CHAPTER IV
THE PULPIT AND THE PEW

When discoursing on the humours of old Scotch divines, I designedly recounted only such anecdotes as revealed the minister holding the “heft end” of the argument. In the present paper, which is wider in its scope, the honours will be found more equally divided, and the illustrations of the national character and humour laid under contribution will, on that account, prove not less entertaining and amusing.

To “get the better” of the minister has always meant fame of a kind—largely because of the rarity of such an achievement—and one can imagine how the parish would ring during the proverbial “nine days” with the fame of the old dame who, when her spiritual adviser called at her house to enquire of her the reason why recently she had suddenly turned “Seceder,” retorted, “Weel, ye just took a hale fortnicht to put Jonah into the whawl’s belly, and anither hale fortnicht to tak’ him oot; and what sort o’ fool’s preachin’ d’ye ca’ that?”

A Fifeshire laird, in a somewhat similar way, scored heavily against the minister of his parish. The latter had called on the laird to solicit a subscription from him to aid in putting a stove in the church, which, he said, the congregation found very cold. “Cauld, sir, cauld?” snorted the chief heritor; “then warm them up wi’ your doctrine, sir. John Knox never askit for a stove in his kirk.”

Equally pungent was the retort which issued from a country pew on the north of the Tay. “Ye’re sleepin’, John,” said the minister, pausing in the middle of a humdrum discourse, and looking hard in the direction of the drowsy member thus addressed—“Tak’ a snuff, John.” “Put the snuff in the sermon,” grunted John; and the broad grin that scampered over the upturned faces of the congregation showed how much the suggestion was deemed fit. But it is seldom the sleeper is found so wide-awake, if the expression will be allowed. His mental condition for the time being acts against the ready exercise of wit, and he is generally caught napping in a double sense. And, indeed, many who are popularly termed “pillars of the kirk,” might with equal appropriateness be termed sleepers. In a certain church in Forfarshire, there was no worse offender in this way than the minister’s own wife. One Sabbath she was actually asleep before the text was given out, a fact which her husband was not slow to observe. The minister had a quiet humour of his own; and the passage chosen for treatment that day had more than its original meaning to many present, when, “fixing his glassy eye” on the family pew he said, “The words, my brethren, to which I wish to direct your particular attention at the present time, are these—‘He giveth His beloved sleep.’”

Some folks apparently make a mistake in not taking their nightcaps to church with them.

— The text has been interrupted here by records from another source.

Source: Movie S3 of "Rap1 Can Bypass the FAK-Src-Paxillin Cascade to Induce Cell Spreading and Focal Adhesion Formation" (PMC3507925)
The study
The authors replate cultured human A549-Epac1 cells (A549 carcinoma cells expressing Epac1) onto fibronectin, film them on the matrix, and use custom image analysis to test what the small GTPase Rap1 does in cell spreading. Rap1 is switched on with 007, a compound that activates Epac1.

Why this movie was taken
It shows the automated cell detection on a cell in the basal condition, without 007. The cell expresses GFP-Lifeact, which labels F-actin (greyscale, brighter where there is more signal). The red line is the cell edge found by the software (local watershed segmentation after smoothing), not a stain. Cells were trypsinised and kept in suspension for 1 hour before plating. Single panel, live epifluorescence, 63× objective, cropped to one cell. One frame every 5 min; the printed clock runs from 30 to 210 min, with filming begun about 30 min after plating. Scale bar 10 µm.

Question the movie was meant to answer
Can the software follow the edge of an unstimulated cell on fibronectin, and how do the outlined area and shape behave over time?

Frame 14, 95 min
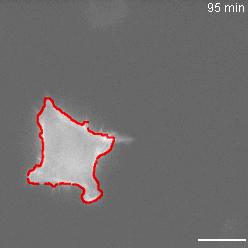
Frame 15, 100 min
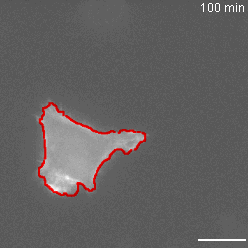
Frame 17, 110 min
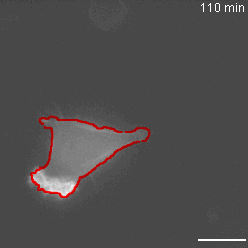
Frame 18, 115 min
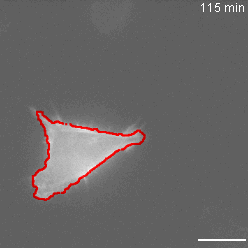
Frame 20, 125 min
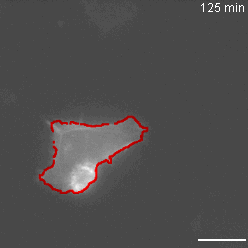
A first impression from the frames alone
The arm regrows to nearly the same endpoint after complete withdrawal. The arm grows out to about the same place several times (about 100-125, 145-150 and 185-190 min). By eye its tips stop within roughly 2 µm of one another. This includes the regrowth after 165 min, when that end had withdrawn about 7 µm and the cell had become compact. The notes treat each advance as a separate unstable protrusion. A repeated endpoint instead suggests spatial memory. Possible sources are membrane or integrin remnants left on the fibronectin, a surviving retraction fibre, a local matrix patch or barrier, or a fixed maximum arm length set by tension. A fibre seen beyond this flank at 170 min reaches about where the arm tip lies at 180 min, which fits a physical trace, but it does not show one persisting throughout.

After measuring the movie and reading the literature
Cell arm regrows once near its earlier endpoint
In one cell, a long arm that had been fully pulled in grew back once to within about 1 to 2.5 micrometres of its old tip, but the only other full regrowth of that arm missed by 5 micrometres, and a match this good is expected by chance in roughly a quarter of trials.

The deciding tests, registration to beads, a label for remnants at the endpoint, and ablation, cannot be run on this movie. The best available chance test does not support memory: a match as close as the one seen arises in 22-30% of random trials. What is seen is narrower than first reported: in one cell, 1 of 2 full regrowths of a long arm came back near its earlier tip.

Along a fixed line the arm reached 12.5 µm at 80 min, fell to 6.2 µm at 90 min, and stood at 15.7-17.5 µm during 100-125 min. It dipped only partly at 135 min, returned to 15-16 µm at 145-150 min, collapsed to about 7 µm at 165-175 min as the whole cell compacted, and reached 15.7-16.6 µm at 185-190 min. From 100 to 160 min this is one arm with dips; actin shows beyond the outline in the deepest. The regrowth after 90 min missed the 80-min endpoint by 5.2 µm. The regrowth after 175 min put the mean tip 0.9 µm from that of 100-125 min, though the extreme tips differ by 2.5 µm and the 145-150 min tip lies about 3 µm from both.

Taken alone, the matched arm looks unusual: random turning does as well in 3-4% of angles. Allowing for its choice from four late arms removes that. Deep withdrawals across all directions of this cell show no excess of same-place returns, 50% against 52%. Shallower dips do, 83% against 52%, but their rays and frames are not independent. In the other movies, matched and unmatched events are mixed, few and threshold-dependent.

Two measurements favour a substrate mark. The late tip agrees with the earlier one in lab coordinates to 0.9 µm but relative to the body only to 3.1 µm, and the arm shortened while its tip stayed. This argues against a fixed arm length. But no fibre or remnant is visible at the endpoint during collapse, and the 170-min fibre ends well short. Glow and coarse grey levels could hide one, and drift of 1-2 µm is possible.

The paper reports continuing protrusion and retraction as averages and appears to use this arm to illustrate shape variance; its PP2 figure adds nothing on tips. Return to old footprints is known in migrating MDCK cells and after division. By inference, ordinary edge cycling in an angular cell with semi-persistent corners is most likely. Short-lived substrate memory remains possible and rests on one event.

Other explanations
1. Substrate memory (surviving retraction fibre, adhesion or membrane remnant, deposited matrix). About 20%, mechanism untested. For: lab-frame match 0.9 µm vs 3.1 µm in the body frame, and the arm shortened from 13.5-15.7 µm to 11.9-12.3 µm from the centroid while its tip stayed put; a faint fibre at 170 min points roughly to the 180-min tip. Against: nothing visible at the endpoint near (145,130) at 165-175 min; the 160-min fibre ends about 4-5 µm away; one of two regrowths missed. The coarse grey scale (about 66 levels) and glow could hide remnants, so absence is weak evidence.

2. Fixed maximum arm length set by tension or cell size. About 10%. For: reach repeatedly tops out at 15-17.5 µm. Against: length from the body varies 12-17 µm and shortens; direction is unexplained.

3. Local matrix patch or barrier. About 5%. For: would fix a lab position. Against: no object seen ahead, and the tip reached (155,133) at 105 min, beyond later stops. Matrix unlabelled.

4. Stage drift or outline error. Could blur or tighten the match by 1-2 µm; cannot create 7-9 µm withdrawal and regrowth.

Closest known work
PMC8257581 (opened), nearest: single MDCK cells on fibronectin tracks leave long-lived footprints with deposited fibronectin and laminin, and reverse at the footprint edge while slowly extending it. Same: return over visited ground and stopping near its border. Differs: whole-cell migration over hours to days, tested with conditioned substrates; here one arm, one return, no substrate label.

PMC7614879 (opened): MCF10A daughter cells respread along retraction fibres into the mother's footprint; Ras-V12 severs that memory. Same: compaction, then re-occupation of part of an earlier outline. Differs: mitosis, many cells, quantified.

PMC3914813 (abstract only): lamellipodia repeatedly appear and retract in all directions; the ordinary alternative.

PMC10165398 (abstract only): interphase rounding on partial loss of adhesion with retraction fibres; resembles the 165-min compaction.

Left as new: only a single non-dividing carcinoma cell's arm returning once, not shown to exceed chance.

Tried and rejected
- First outline fill failed on broken red lines; replaced by progressive closing.
- Dim neighbour cell as drift marker: too faint and itself changing.
- High-pass search for a fibre at the endpoint: none at the site, though the filter shows the 160-min and short 170-min fibres.
- First multi-movie script crashed on a greyscale movie after the main-movie result; rerun, then neighbouring rays merged into independent events.
- Single-arm rotation test (3-4%) superseded by one that allows for choosing the best of four arms (22-30%).
- Fixed arm length as the main cause: length shortens as the body moves.
- No pooled statistic from other movies: too few tracked cells and threshold-dependent.

It has been told of a Dumbartonshire cattle-dealer that, going to hear (?) a young minister of repute who was preaching for a day in the parish kirk at Bonhill, immediately after the opening devotional services and the reading of chapter, he spread his hands on the book-board, forming them into a temporary pillow, on which he laid his drowsy head and prepared to enjoy a comfortable “snooze.” The preacher’s voice was powerful, and the style of his declamation such as to admit of considerable grandiloquence. Accordingly, after some minutes, minister and people were attracted by Bauldy raising his head just a little, and saying, quite audibly, “Ye’re just fully lood for me—ay, fully lood.” He laid down his head again, and the preacher, proceeding, waxed more eloquent and more vociferous as he warmed with his theme. At length, after a grand burst which closed some great passage, Bauldy sat right bolt up, and looking up at the minister, said, “Hang it! ye’re far ower lood. There’s nae mortal man could sleep wi’ a noise like that.”

It is frequently only one step from the sleeping to the wide-awake members, and, the latter being preferable company, we will now see how some of those have conducted themselves. Perhaps the prejudice against read sermons lingered longer in Scotland than anywhere else; and, of course, it was among the class that distinguished clearly between the legitimate uses of a pew and a bed that the individuals who concerned themselves in these matters were found.

“Eh, he’s a grand preacher!” whispered an old spinster to her sister, as they listened for the first time to a young minister.

“Wheesht! Bell,” was the reply, “he’s readin’!”

“Readin’, is he?” said the eulogist, changing her tone. “The paltry fellow! We’ll gang hame, Jenny, and read our Book.”